You have chosen someone that does not want a family with you, that causes you emotional chaos and mistrust. You are sabotaging your emotional happiness by being with this man. It's really difficult to break negative relationship patterns. A book that brought awareness to me was "Are You the One for Me" by Barbara DeAngelis.
I agree respect is huge if a man well not respect you, you need to get out of the situation. The longer you stay the more It well take away from who you are and make you more and more unhappy, this is never good!! He has had the chance to figure it out and what he wants. WHAT IS WRONG WITH MEN? I know so many like your boyfriend infact I have spent a year with a man who makes other women more important. Me staying is talking away from me and what I need to do with my life for my kids and I. I'm just in a situation that I don't have many choices or I'd be gone so I'm working on getting out asap!!!

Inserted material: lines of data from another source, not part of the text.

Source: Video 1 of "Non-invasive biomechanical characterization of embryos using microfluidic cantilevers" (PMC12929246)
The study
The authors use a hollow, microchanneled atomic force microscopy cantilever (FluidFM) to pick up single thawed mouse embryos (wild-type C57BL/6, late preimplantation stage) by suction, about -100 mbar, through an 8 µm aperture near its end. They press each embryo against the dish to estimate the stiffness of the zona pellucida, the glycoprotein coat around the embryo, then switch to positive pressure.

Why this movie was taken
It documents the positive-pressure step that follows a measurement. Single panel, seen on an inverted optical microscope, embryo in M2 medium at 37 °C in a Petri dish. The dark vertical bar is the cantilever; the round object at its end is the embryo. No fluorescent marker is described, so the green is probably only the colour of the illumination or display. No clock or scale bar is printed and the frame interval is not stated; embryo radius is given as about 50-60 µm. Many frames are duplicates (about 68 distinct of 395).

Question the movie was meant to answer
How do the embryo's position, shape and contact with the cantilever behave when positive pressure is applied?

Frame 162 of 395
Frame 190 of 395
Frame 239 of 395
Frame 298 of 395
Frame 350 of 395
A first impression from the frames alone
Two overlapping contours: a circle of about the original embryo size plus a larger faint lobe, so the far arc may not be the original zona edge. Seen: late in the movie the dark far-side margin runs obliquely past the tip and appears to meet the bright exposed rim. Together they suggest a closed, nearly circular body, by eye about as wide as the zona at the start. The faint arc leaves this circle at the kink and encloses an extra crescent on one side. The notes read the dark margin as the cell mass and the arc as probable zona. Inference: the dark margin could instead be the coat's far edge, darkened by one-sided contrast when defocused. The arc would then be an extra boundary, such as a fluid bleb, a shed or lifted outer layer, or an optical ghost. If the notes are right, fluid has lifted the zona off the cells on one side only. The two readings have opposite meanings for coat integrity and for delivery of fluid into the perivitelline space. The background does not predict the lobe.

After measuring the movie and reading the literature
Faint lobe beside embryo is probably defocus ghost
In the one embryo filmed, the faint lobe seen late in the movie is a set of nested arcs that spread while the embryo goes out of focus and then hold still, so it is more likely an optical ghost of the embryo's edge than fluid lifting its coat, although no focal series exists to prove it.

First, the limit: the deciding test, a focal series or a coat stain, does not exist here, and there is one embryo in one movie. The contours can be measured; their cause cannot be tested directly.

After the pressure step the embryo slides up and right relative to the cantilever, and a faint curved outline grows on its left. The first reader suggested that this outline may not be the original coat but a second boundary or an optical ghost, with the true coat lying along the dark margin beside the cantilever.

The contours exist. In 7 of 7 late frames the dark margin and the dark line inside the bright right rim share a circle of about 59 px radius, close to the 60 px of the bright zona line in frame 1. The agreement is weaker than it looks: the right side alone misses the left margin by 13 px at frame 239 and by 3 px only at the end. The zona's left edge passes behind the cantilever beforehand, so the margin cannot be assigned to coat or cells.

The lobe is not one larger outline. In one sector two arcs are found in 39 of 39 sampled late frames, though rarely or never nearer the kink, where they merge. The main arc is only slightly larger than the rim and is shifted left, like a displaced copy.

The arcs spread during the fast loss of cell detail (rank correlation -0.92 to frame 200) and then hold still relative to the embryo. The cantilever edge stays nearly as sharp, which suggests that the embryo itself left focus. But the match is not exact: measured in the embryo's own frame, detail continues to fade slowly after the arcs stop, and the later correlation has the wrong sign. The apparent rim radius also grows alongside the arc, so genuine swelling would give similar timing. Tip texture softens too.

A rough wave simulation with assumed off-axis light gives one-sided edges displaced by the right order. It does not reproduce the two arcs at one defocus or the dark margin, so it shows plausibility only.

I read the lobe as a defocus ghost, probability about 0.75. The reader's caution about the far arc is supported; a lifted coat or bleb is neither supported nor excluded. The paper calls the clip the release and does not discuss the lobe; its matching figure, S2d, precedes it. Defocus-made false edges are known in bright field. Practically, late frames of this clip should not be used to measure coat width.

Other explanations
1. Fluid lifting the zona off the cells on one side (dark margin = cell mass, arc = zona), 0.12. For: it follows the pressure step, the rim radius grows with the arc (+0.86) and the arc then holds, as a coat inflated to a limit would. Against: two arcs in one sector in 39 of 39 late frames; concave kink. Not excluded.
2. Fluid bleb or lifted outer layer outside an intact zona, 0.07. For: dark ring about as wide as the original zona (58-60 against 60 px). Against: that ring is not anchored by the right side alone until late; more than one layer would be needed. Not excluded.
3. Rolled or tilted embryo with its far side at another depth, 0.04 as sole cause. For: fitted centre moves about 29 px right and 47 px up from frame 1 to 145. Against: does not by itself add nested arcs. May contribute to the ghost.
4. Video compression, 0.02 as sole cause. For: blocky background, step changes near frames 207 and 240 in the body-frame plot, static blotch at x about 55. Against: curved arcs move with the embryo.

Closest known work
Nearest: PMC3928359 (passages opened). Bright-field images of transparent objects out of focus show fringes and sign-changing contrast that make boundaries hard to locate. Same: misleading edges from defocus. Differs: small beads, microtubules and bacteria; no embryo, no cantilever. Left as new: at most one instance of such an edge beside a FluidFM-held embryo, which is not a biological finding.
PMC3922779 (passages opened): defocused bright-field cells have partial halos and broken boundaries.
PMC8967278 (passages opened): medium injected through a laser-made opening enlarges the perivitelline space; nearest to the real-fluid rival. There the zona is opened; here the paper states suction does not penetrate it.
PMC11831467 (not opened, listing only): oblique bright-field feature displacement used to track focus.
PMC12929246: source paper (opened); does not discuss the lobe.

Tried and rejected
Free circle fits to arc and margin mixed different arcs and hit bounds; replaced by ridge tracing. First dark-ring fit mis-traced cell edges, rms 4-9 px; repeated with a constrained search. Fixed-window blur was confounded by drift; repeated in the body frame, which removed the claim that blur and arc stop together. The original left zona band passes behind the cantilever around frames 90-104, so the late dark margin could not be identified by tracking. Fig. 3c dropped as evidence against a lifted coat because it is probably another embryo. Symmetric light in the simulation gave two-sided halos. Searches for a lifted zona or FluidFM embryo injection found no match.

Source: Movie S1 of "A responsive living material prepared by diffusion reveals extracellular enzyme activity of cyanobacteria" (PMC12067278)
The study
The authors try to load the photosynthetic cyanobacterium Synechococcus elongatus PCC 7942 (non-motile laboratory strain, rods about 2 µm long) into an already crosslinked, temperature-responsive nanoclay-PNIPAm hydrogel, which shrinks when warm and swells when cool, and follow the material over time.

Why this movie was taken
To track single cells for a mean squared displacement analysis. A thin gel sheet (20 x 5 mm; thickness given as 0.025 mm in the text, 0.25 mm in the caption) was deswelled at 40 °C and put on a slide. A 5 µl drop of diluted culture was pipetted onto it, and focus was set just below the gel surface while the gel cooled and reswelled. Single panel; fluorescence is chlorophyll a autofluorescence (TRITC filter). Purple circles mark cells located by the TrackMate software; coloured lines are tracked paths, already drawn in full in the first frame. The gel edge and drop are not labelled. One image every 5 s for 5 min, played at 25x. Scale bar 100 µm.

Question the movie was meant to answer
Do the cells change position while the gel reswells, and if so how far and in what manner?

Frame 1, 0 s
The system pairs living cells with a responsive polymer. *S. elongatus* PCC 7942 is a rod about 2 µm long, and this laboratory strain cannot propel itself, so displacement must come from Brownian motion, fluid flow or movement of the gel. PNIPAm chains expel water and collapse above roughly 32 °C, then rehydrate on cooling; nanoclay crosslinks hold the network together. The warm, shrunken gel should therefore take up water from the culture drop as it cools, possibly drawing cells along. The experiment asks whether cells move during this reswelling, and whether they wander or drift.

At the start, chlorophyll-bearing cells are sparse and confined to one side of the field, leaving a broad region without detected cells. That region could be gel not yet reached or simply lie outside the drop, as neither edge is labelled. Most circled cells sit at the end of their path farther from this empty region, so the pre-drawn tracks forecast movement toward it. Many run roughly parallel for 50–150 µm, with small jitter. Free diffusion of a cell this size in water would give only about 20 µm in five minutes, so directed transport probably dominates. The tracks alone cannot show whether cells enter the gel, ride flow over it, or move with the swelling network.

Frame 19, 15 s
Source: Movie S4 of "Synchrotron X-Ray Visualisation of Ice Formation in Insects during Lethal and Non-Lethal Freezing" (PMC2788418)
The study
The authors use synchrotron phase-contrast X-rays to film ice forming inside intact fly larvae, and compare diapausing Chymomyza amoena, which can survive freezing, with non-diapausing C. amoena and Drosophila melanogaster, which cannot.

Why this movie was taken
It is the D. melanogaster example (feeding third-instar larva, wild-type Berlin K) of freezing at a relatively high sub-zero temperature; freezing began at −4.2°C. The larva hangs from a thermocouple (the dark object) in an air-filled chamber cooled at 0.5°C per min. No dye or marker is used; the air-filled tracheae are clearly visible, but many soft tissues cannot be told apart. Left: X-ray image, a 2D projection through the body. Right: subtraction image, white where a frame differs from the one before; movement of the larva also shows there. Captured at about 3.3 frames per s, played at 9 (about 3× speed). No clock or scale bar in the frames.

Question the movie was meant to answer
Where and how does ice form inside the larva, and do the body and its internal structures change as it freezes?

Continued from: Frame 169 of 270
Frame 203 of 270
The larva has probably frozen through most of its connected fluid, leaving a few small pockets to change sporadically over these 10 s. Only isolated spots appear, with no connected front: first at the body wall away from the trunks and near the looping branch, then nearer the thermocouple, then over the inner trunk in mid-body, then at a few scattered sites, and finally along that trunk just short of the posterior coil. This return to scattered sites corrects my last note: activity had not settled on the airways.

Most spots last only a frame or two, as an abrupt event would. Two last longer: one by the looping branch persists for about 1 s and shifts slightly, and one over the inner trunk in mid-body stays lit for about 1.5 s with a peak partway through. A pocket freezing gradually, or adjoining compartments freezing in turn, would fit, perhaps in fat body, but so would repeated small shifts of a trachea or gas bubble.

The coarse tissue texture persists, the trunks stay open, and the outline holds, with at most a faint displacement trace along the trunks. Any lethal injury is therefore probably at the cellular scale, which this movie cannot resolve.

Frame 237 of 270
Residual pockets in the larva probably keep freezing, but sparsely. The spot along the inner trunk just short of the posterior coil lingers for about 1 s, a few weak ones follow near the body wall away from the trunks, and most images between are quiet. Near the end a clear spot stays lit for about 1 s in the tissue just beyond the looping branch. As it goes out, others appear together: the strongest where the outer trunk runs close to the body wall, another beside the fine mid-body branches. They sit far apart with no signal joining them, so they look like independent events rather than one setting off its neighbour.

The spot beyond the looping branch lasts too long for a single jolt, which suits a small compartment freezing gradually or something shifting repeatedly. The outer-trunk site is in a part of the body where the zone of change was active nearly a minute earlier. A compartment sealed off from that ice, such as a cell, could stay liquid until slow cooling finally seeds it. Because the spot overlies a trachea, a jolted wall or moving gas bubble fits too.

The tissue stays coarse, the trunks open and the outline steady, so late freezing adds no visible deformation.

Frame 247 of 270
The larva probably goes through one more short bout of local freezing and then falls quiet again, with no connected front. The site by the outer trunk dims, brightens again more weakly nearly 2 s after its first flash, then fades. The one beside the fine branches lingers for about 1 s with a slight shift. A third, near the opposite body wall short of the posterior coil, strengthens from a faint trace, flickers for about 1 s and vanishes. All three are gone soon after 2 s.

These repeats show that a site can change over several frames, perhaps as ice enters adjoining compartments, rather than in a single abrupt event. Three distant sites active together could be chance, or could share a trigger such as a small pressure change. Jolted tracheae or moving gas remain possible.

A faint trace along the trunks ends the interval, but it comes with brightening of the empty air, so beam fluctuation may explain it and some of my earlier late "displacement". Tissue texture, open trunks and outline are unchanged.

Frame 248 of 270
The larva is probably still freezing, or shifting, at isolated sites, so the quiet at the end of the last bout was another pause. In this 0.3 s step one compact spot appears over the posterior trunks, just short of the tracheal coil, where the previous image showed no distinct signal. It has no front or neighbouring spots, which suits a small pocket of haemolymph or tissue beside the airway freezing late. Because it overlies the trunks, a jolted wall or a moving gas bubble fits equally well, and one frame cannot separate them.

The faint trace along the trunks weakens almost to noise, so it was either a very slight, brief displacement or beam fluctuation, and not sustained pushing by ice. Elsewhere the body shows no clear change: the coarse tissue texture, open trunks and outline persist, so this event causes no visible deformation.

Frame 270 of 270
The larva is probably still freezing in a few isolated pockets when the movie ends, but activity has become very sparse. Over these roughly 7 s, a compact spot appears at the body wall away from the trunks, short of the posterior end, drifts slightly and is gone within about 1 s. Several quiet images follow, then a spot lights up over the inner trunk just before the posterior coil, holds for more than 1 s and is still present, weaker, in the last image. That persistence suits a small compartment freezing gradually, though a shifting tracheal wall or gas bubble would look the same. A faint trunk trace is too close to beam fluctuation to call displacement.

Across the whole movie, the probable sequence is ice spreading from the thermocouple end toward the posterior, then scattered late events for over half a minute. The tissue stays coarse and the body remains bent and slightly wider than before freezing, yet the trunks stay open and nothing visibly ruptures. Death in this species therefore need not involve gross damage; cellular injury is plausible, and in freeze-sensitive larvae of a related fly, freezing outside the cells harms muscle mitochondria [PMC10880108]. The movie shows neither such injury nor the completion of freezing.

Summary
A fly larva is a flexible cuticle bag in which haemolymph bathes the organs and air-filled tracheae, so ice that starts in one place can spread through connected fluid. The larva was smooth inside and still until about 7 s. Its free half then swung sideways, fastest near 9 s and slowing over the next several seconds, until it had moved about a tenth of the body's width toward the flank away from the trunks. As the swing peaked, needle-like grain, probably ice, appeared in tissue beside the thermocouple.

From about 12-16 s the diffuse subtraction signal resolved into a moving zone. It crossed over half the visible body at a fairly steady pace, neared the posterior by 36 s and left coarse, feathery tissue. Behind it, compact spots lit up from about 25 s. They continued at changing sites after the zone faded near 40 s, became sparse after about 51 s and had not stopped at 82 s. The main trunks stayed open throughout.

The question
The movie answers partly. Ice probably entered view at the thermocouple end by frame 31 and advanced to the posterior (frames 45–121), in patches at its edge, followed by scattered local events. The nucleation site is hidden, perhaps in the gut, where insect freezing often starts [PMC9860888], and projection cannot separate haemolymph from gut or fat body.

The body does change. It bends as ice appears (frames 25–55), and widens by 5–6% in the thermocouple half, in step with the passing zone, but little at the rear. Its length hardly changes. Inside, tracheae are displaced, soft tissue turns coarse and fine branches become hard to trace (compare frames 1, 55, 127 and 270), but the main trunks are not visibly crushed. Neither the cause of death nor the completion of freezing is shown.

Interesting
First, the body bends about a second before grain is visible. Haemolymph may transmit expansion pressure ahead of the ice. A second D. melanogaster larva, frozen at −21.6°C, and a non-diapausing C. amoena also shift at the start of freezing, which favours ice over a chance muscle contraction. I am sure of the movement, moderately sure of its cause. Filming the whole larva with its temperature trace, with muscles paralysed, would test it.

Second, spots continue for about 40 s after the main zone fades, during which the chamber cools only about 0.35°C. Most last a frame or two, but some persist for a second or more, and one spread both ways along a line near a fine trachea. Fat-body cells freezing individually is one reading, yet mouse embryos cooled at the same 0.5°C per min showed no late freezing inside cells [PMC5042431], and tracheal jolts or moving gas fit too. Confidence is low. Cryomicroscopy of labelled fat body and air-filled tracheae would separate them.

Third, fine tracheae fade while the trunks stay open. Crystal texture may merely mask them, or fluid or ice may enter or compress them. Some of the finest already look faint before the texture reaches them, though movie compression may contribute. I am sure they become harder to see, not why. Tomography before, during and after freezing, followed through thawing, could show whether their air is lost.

Ugh..I experienced the same thing with my ex! He had a friend he would text all the time and they were really close...she would text at odd hours and they exchanged I love you's and everything!! Of course I only found this out when I suspected of him cheating so I read through his texts when he was asleep-I know bad but I knew he was cheating and I needed to confirm it for myself.I don't know how your man is but mine ended up being a total jerk and I couldn't trust him.Its totally inappropriate that she is telling him how much she misses him and talking about their past love..he's with you and the conversation with them should have stopped when she asked you if it bothered you..that shows lack of respect.I don't know if you are still with him or not but you deserve better.